For 33% of surveyed Ukrainians, successful European integration will be evident in better transport infrastructure such as renovated roads along with safe and comfortable public transportation. One could argue that better roads are not really a true indicator of European integration because good roads also exist in places like Belarus, a country with no ambitions to join the EU. Nevertheless, many Ukrainians traditionally associate good transport infrastructure precisely with the EU.
A similar number of those surveyed said that successful European integration means new jobs and foreign investors based in their towns. This is another clear message to the Ukrainian government on the need to improve the business climate in Ukraine. It is also a reminder for foreign investors that international companies in Ukraine’s regions are not merely businesses but also represent meaningful signals for ordinary people that Ukraine is moving closer towards the rest of Europe.
Amongst the key obstacles to European integration at the oblast level, Ukrainians named bribery among local officials and a lack of budget funding (37% each). The most unexpected responses, at least for me personally, were regarding the desired level of closeness between Ukraine and the European Union. Despite being the stated strategic goal of Ukrainian diplomacy, it turns out that full membership of the European Union only really matters to about 33% of Ukrainians. However, this was also the most popular choice.

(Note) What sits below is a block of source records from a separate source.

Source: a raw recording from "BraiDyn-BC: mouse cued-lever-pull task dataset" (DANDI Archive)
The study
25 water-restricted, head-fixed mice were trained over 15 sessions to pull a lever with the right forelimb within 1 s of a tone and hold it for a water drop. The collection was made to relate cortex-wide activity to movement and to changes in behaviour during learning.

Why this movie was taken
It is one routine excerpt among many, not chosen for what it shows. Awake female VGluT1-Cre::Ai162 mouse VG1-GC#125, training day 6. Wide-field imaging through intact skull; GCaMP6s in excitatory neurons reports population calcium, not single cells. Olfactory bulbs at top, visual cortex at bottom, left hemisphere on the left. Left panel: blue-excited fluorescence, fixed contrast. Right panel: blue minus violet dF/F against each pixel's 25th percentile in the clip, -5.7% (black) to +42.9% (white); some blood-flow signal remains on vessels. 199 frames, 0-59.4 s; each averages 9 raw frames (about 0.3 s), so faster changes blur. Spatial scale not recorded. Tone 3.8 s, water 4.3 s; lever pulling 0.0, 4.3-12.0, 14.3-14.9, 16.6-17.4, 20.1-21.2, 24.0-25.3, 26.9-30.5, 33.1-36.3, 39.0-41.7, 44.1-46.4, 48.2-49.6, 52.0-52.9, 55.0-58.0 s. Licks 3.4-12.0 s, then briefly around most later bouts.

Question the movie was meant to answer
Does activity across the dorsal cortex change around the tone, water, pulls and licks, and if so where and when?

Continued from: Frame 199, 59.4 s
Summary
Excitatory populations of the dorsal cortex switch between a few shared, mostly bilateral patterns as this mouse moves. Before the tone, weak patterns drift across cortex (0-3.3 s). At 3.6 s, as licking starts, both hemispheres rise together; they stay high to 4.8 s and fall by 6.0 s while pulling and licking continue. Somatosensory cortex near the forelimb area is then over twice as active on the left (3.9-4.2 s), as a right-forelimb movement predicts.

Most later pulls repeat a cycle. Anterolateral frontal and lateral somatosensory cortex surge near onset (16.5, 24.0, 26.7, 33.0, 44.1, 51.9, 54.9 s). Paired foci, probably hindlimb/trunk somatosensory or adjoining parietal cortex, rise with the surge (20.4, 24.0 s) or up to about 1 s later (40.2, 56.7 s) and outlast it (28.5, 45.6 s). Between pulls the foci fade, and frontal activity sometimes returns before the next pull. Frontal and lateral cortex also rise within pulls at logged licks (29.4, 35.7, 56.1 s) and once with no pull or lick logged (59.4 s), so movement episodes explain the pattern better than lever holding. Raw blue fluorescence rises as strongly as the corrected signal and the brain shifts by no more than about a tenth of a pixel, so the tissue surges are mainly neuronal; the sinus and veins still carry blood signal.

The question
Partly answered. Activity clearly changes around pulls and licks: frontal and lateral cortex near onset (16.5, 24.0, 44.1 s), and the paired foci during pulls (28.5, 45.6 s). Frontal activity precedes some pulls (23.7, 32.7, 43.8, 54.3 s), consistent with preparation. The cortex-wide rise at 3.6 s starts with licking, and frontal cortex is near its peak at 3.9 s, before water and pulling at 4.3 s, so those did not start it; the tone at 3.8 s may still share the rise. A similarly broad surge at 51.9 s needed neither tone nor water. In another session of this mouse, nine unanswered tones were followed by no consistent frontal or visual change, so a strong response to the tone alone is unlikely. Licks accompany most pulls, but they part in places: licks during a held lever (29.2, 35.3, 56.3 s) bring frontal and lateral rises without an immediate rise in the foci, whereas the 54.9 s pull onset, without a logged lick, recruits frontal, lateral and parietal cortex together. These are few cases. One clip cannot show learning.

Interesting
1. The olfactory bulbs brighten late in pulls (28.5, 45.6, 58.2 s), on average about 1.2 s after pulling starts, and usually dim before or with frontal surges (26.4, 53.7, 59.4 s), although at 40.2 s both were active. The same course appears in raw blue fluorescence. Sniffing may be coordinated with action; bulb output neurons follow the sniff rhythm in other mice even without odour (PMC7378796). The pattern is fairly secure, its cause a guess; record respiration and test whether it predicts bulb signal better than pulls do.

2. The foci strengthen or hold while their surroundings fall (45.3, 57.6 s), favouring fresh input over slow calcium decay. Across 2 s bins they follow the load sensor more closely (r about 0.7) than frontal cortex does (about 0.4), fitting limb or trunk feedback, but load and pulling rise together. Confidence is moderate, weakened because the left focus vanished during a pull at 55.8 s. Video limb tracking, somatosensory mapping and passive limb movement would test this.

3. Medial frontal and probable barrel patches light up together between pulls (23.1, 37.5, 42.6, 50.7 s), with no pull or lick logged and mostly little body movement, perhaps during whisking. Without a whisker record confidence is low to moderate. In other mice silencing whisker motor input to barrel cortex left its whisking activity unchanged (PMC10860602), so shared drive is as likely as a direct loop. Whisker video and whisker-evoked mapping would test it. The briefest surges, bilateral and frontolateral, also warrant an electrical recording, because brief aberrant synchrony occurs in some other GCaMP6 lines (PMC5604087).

The next most popular choice was free trade without any restrictions. The top three responses wrapped up with “the current level is fine.” This suggests that Ukrainians do not have particularly rose-tinted glasses when it comes to Ukraine’s potential future membership in the EU. On the contrary, they appear to be quite realistic about Ukraine’s chances of eventually gaining member state status, or at least this is one of the explanation for their responses.

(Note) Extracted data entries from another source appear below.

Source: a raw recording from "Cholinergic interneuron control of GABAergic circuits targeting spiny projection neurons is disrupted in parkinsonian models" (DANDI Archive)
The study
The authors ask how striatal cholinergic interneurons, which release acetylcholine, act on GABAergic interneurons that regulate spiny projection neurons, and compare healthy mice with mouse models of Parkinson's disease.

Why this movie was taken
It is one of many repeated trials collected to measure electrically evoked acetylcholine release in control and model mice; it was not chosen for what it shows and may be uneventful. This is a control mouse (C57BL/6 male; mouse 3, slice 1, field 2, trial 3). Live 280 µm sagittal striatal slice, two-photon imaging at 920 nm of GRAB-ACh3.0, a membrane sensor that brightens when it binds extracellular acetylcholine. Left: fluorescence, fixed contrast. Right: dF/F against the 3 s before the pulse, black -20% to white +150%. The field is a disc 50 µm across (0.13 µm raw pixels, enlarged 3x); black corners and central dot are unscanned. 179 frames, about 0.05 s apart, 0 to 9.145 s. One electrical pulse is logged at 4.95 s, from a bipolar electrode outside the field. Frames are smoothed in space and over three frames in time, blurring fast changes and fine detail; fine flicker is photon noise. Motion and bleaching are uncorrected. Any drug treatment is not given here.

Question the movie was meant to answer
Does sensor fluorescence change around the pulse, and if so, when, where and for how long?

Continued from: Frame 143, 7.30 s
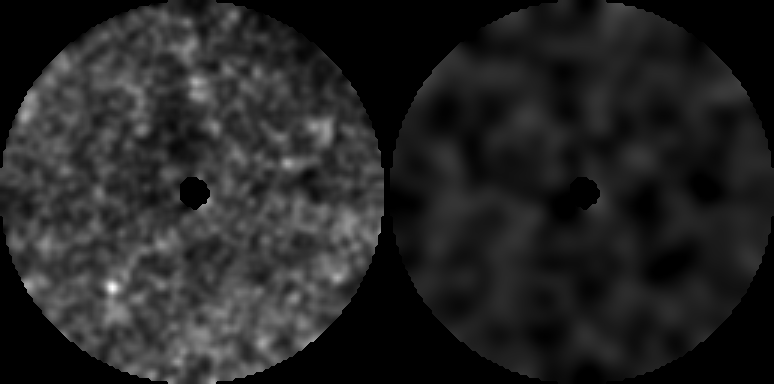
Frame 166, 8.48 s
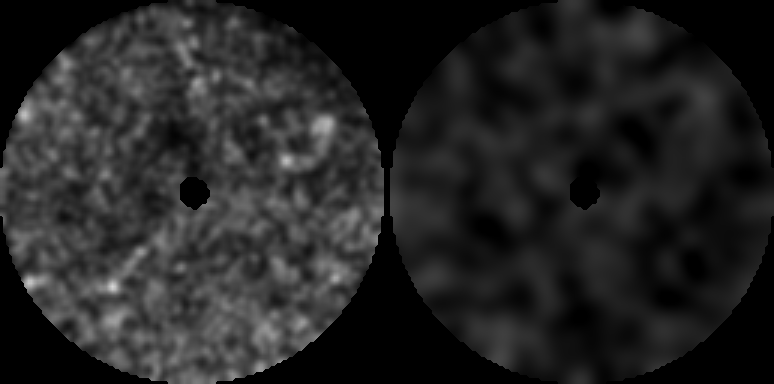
The neuropil remains at rest to about 3.5 s after the pulse, with no delayed or repeated rise in acetylcholine. Sensor dF/F flickers around zero without a shared slope, so after the single evoked transient the tissue holds its pre-pulse level. Ongoing spontaneous release is neither shown nor excluded.

A weak patch at the presumed soma's edge at 7.50 s is gone by 7.71 s. A dip in the neuropil beside the soma at 8.07 s partly overlaps another at 8.27 s, then is lost by 8.48 s. These samples share no raw frames, so one noisy frame cannot explain both, but separate fluctuations or a slight focus change could. A local fall in acetylcholine would need a stronger, lasting sign.

The hook, reduced to separate puncta at 8.07–8.27 s, is an open curve again at 8.48 s, and the neurite is a clear line. Puncta aligned beyond the soma, joined by a faint strand at 8.48 s, may mark another fine process.

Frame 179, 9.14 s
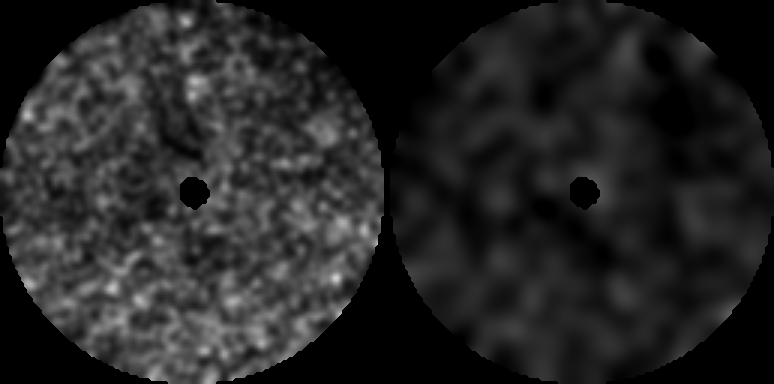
The neuropil ends the recording at rest, still without a second rise in acetylcholine about 4.2 s after the pulse. A weak dF/F patch beside the centre at 8.58 s has largely gone by 8.68 s, too brief and faint to call release. At 9.14 s a broader dip covers the dim tissue between the hook and the rim, where the hook has also lost its clear outline. The last sample has fewer neighbouring frames to smooth with and looks grainier, so noise is likelier than a local fall in acetylcholine.

Puncta beyond the presumed soma keep their alignment throughout, which strengthens the case for a second fine process.

Overall, one pulse evoked one shared acetylcholine transient: the sensor crested at about 60% dF/F within about 0.1 s, halved some 0.17 s later and was near rest by 0.65–1.15 s. The field then held 2–3% below its reference, in keeping with slow bleaching. Synchronous release followed by rapid clearance explains the transient well, but this trial tests neither acetylcholinesterase nor any effect on GABAergic interneurons.

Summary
Cholinergic interneuron axons branch densely through striatal neuropil, and GRAB-ACh3.0 reports when the acetylcholine they release reaches sensor membrane. From 0 to about 4.8 s the field as a whole was at rest, dimming slowly by about 1% per second, probably from bleaching. One local brightening, beside a membrane-rich cluster at 2.8–3.25 s, stood clear of the flicker. Around the pulse logged at 4.95 s, acetylcholine rose across the whole field. The first hint at 4.88 s is smoothing carrying the onset backward; the clear rise at 4.93 s fits a pulse falling within that frame's scan. Average dF/F reached about 55% at 4.98 s and 60% at 5.03 s, was falling by 5.09 s, had halved by about 5.20 s and was near rest by 5.6–6.1 s. No second rise followed up to 9.14 s, and the final level, 2–3% below reference, continues the slow dimming. Synchronous release from many varicosities, then hydrolysis and diffusion, is the likeliest sequence. In other striatal slices, a compound that inhibits acetylcholinesterase lengthened such signals (PMC13449880), and modelling gives diffusion a large part near release sites (PMC8878708). Sensor unbinding and smoothing also shape the time course, so free acetylcholine was probably briefer.

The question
The movie clearly shows that sensor fluorescence changes around the pulse: nearly the whole neuropil brightens, starting by 4.93 s, cresting at 4.98–5.03 s, falling through 5.09–5.39 s and essentially ending by 5.6–6.1 s. The hook-shaped process and the puncta beyond the presumed soma respond least, gaining only about 15%. The soma also looks low, but damping of dim tissue exaggerates this. The answer is only partial for finer detail: smoothing and scan order blur the onset, peak and rise order, and individual release sites are not resolved. One control trial cannot show reliability, a disease difference or any effect on GABAergic interneurons.

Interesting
First, at 4.93 s the centre brightened before the rim, yet by 5.03 s both were equal. The same order appears in other control fields, so scanning from rim to centre around the pulse probably explains it, and no true front is seen. I am confident that the response is widespread, but not of its trigger: direct axonal excitation or nicotinic coupling could recruit varicosities together. Faster line scans, tetrodotoxin and nicotinic or glutamate blockers would test this.

Second, the bright hook and the puncta beyond the soma barely responded, while the equally bright neurite punctum and the cluster rose by about half. Intracellular sensor, light from something other than working sensor, or weak local release could explain this. The tissue pattern held steady, so focus is a weaker explanation. My confidence is moderate that the difference is real and low for its cause. Repeated trials, z-stacks, a structural label and bath-applied carbachol would separate these.

Third, the tissue beside the membrane-rich cluster brightened by up to 40% over about 4 µm without stimulation, rising and fading within half a second. It was the strongest local change outside the evoked response, and the neighbouring field of the same slice shows one comparable event. Spontaneous release from a few varicosities is a good candidate; chance noise is unlikely, but local movement could mimic it. Confidence is moderate at best. Recurrence at the same site, its loss under tetrodotoxin or a muscarinic antagonist, and absence in a binding-dead sensor would support release.

Another explanation could be growing disappointment over Ukraine’s European integration process in general. Despite the fact that 50% Ukrainians still support Ukraine’s European choice, the number of those who support the “neither EU nor Eurasian Union with Russia” option is rising and now stands at around 30%. Ukraine’s politicians have undoubtedly made their own contribution to undermining the appeal of European integration and the increase in support for a more neutral path. The current government has aided this process by failing to deliver on key reforms that might bring noticeable improvements to people’s everyday lives. Since the public tends to associate the current government directly with the EU vector, disappointment in their actions inevitably leads to disappointment in the country’s European choice.
Perhaps predictably, we are now seeing populist politicians from the opposition camp actively promoting the idea that the EU does not want Ukraine. They argue that European integration has brought Ukrainians nothing but impoverishment and deteriorating living standards along with such unpopular results as increasing utilities prices and the devaluation of the national currency.
The good news is that only 14% of surveyed Ukrainians said that Ukraine should stop trying to draw closer to the EU altogether. Here, the regional factor was fairly significant and predictable. The desire for full EU membership was strongest in Ukraine’s western oblasts at 54.5%, while in eastern oblasts attitudes towards EU membership were worse than indifferent with support at just 13.2%. The largest proportion of Ukrainians who think Ukraine should abandon EU integration efforts entirely was among residents in the government-controlled parts of Ukraine’s eastern oblasts, where 25% backed an end to integration.
The debate over Ukraine’s European choice remains very much alive and the argument is clearly far from won. With presidential and parliamentary elections looming on the horizon, the task facing Ukrainian advocates of EU integration is clear. They must seek to explain to the electorate that while the results of Ukraine’s European choice are currently less than ideal, the alternatives remain far worse.